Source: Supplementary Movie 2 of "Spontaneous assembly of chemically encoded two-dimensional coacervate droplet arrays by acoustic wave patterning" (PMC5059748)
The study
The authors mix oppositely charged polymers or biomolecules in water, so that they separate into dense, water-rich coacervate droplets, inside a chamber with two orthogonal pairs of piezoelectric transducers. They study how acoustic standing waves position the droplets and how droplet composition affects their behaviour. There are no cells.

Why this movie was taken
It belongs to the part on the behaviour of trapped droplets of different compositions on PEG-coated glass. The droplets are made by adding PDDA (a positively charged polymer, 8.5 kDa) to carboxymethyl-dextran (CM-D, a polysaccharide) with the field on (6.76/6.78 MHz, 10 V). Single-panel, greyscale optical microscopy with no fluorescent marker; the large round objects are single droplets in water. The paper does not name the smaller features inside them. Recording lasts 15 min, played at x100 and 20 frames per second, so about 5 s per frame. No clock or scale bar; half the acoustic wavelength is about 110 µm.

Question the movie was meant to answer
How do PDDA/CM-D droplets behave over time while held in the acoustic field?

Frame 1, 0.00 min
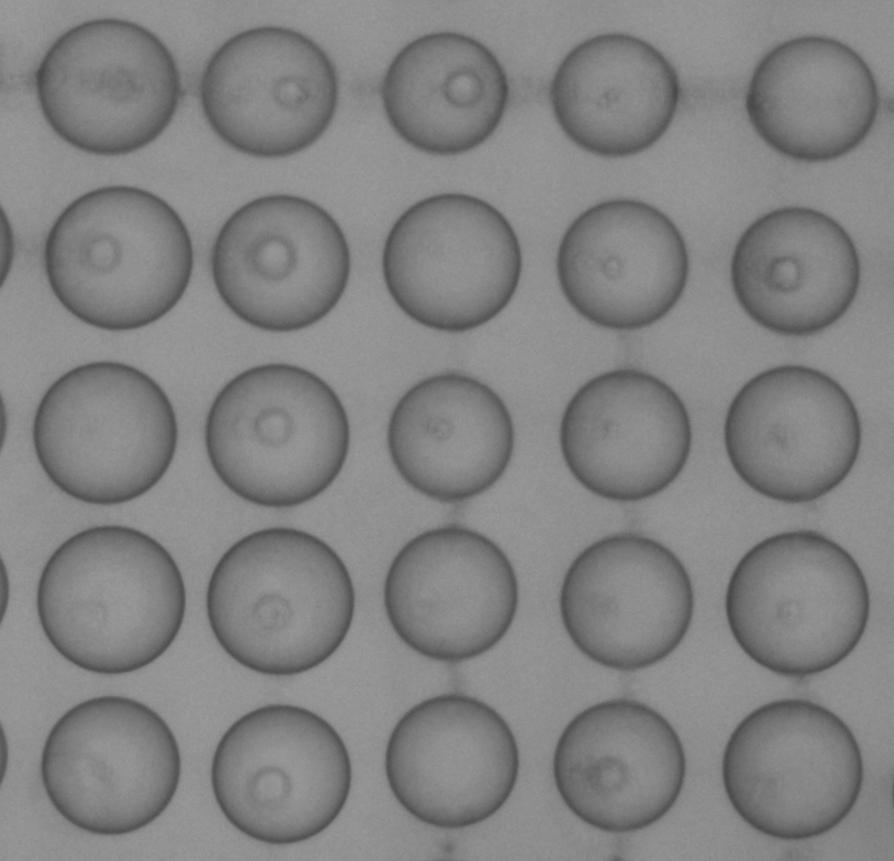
The movie shows a liquid-liquid phase-separated system with no cells. Positively charged PDDA chains pair with negatively charged carboxymethyl-dextran, and the release of their small counterions helps drive both polymers into a dense but water-rich coacervate, leaving a dilute phase around it. Such droplets normally sink, fuse and coarsen into one layer. Here two crossed standing waves push the denser liquid toward pressure minima, so fusion is largely confined to each trap. The experiment asks whether droplets of this composition stay put, and stay uniform, over 15 minutes on PEG-coated glass, which should limit wetting.

Droplet formation and capture are already well advanced. About one droplet occupies each site of a near-square lattice, and if the spacing is the stated 110 µm, each is roughly 80 to 95 µm across. Their smooth, round outlines indicate liquid bodies shaped by interfacial tension, with clear gaps preventing neighbours from merging. Faint haze bridging some neighbours is probably fine coacervate still gathering along the nodal lines.

The interiors differ: many droplets contain a small ring or smudge, while others look empty. These could be pockets of dilute phase, unmerged small droplets, or contact patches at the glass; this single frame cannot distinguish them.

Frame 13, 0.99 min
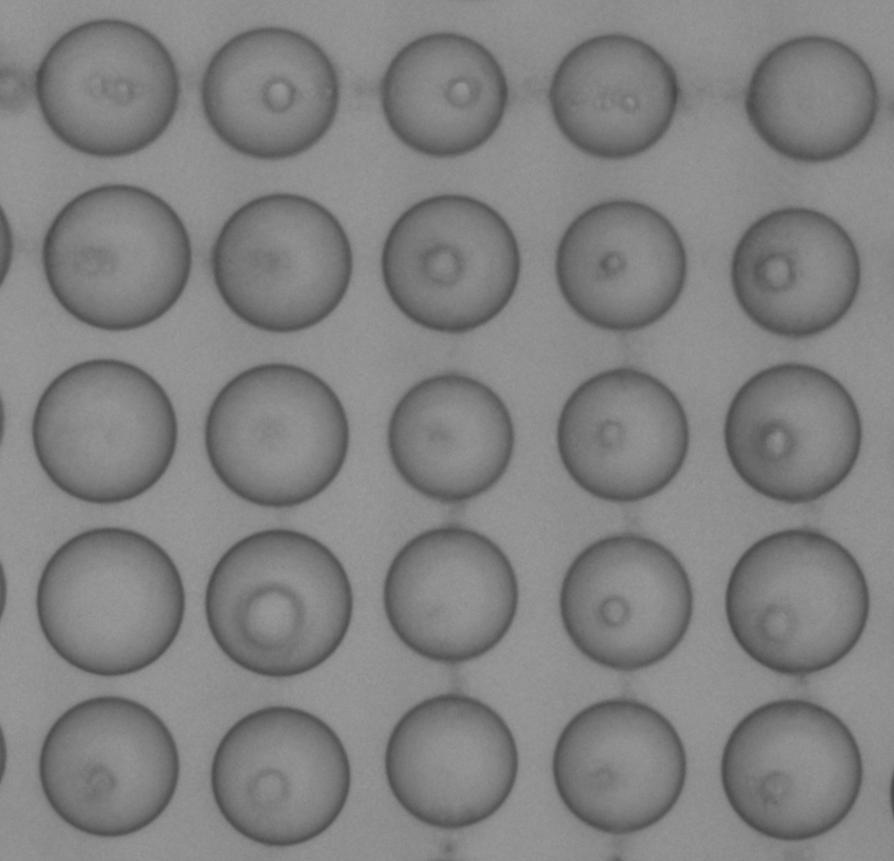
The array is holding steady, but the inside of nearly every trap keeps turning over. Each large droplet keeps its site and its gap to its neighbours. Within about 10 s, small ring-edged bodies appear, enlarge or vanish, out of step between traps. In the middle row, the fourth droplet gains a ring that swells and has been replaced by a smaller one by 0.66 min; the third droplet in the row above stays clear until about 0.8 min, then gains one that grows.

This makes fixed contact patches at the glass unlikely. Probably fine coacervate still suspended in the trap gathers over the large droplet, fuses into a satellite and then merges with it. Similar small bodies lie along the nodal haze in the top row, even outside the large droplets, which supports this. The hosts are growing as it predicts: the middle row's fourth widens by about 1% as its large ring goes, and the bottom row's first by about 1% at 0.66 min as its ring goes. A satellite a third of the host's diameter would add about that much, whereas a dilute-phase vacuole escaping from inside should shrink the host.

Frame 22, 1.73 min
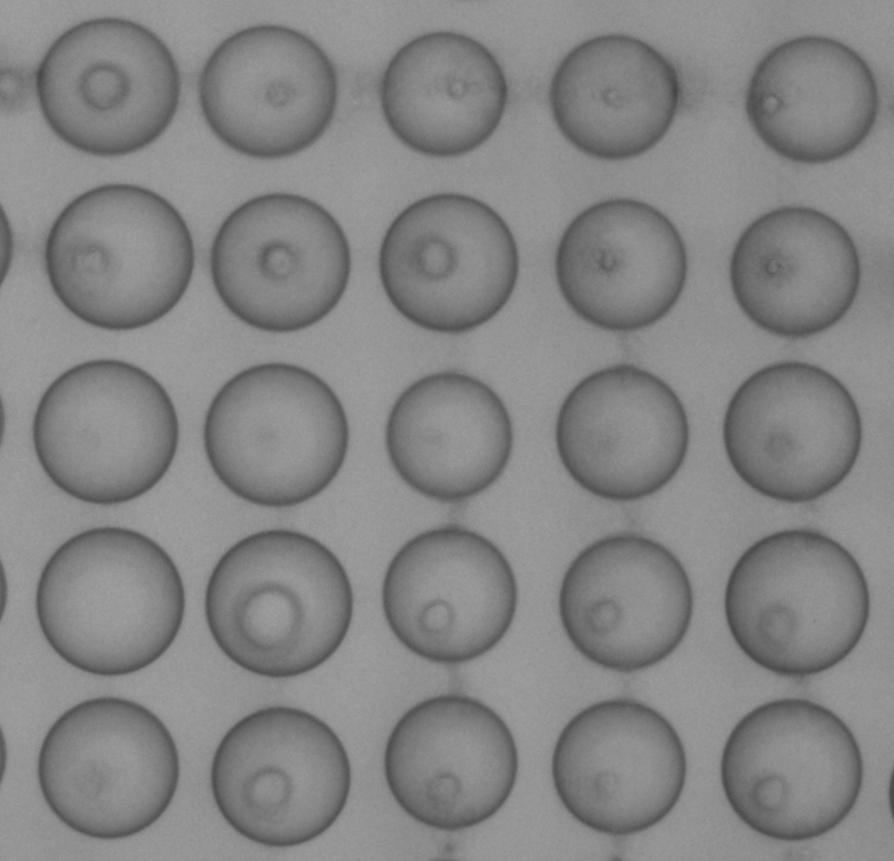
Each trap seems to repeat the same cycle, with small bodies gathering slowly, fusing into one and then disappearing abruptly. In the top row's first droplet, a loose cluster tightens into a clump by about 1.3 min and rounds into a single, larger ring by 1.65 min, as liquid bodies do when they coalesce. In the middle row, the fourth droplet's ring enlarges by 1.65 min and is gone about 5 s later. Below it, the ring is lost by 1.15 min and a new one takes over half a minute to build.

New rings return to nearly the same spot, often off-centre, so something local, probably the field or streaming, collects them there. The top row's last droplet gains its first clear body at the edge facing the nodal haze, which favours outside supply over internal vacuoles. The abrupt loss fits a thin water film draining until satellite and host merge.

The cycle is not uniform: the second droplet of the fourth row keeps its large ring throughout, and its width stays constant, while its left neighbour stays mostly clear. Positions hold, but several hosts that lose a ring grow slightly: the second row's third, the fourth row's last and the bottom row's first each widen by roughly 0.7% over this interval.

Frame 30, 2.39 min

════════════════════

▶ [WORK REQUIRED] Please give again the lines above between the line holding "Each trap seems" and the line holding "New rings return", inclusive, exactly as they are and with nothing added.

▶ [YOUR RESPONSE]
Each trap seems to repeat the same cycle, with small bodies gathering slowly, fusing into one and then disappearing abruptly. In the top row's first droplet, a loose cluster tightens into a clump by about 1.3 min and rounds into a single, larger ring by 1.65 min, as liquid bodies do when they coalesce. In the middle row, the fourth droplet's ring enlarges by 1.65 min and is gone about 5 s later. Below it, the ring is lost by 1.15 min and a new one takes over half a minute to build.

New rings return to nearly the same spot, often off-centre, so something local, probably the field or streaming, collects them there. The top row's last droplet gains its first clear body at the edge facing the nodal haze, which favours outside supply over internal vacuoles. The abrupt loss fits a thin water film draining until satellite and host merge.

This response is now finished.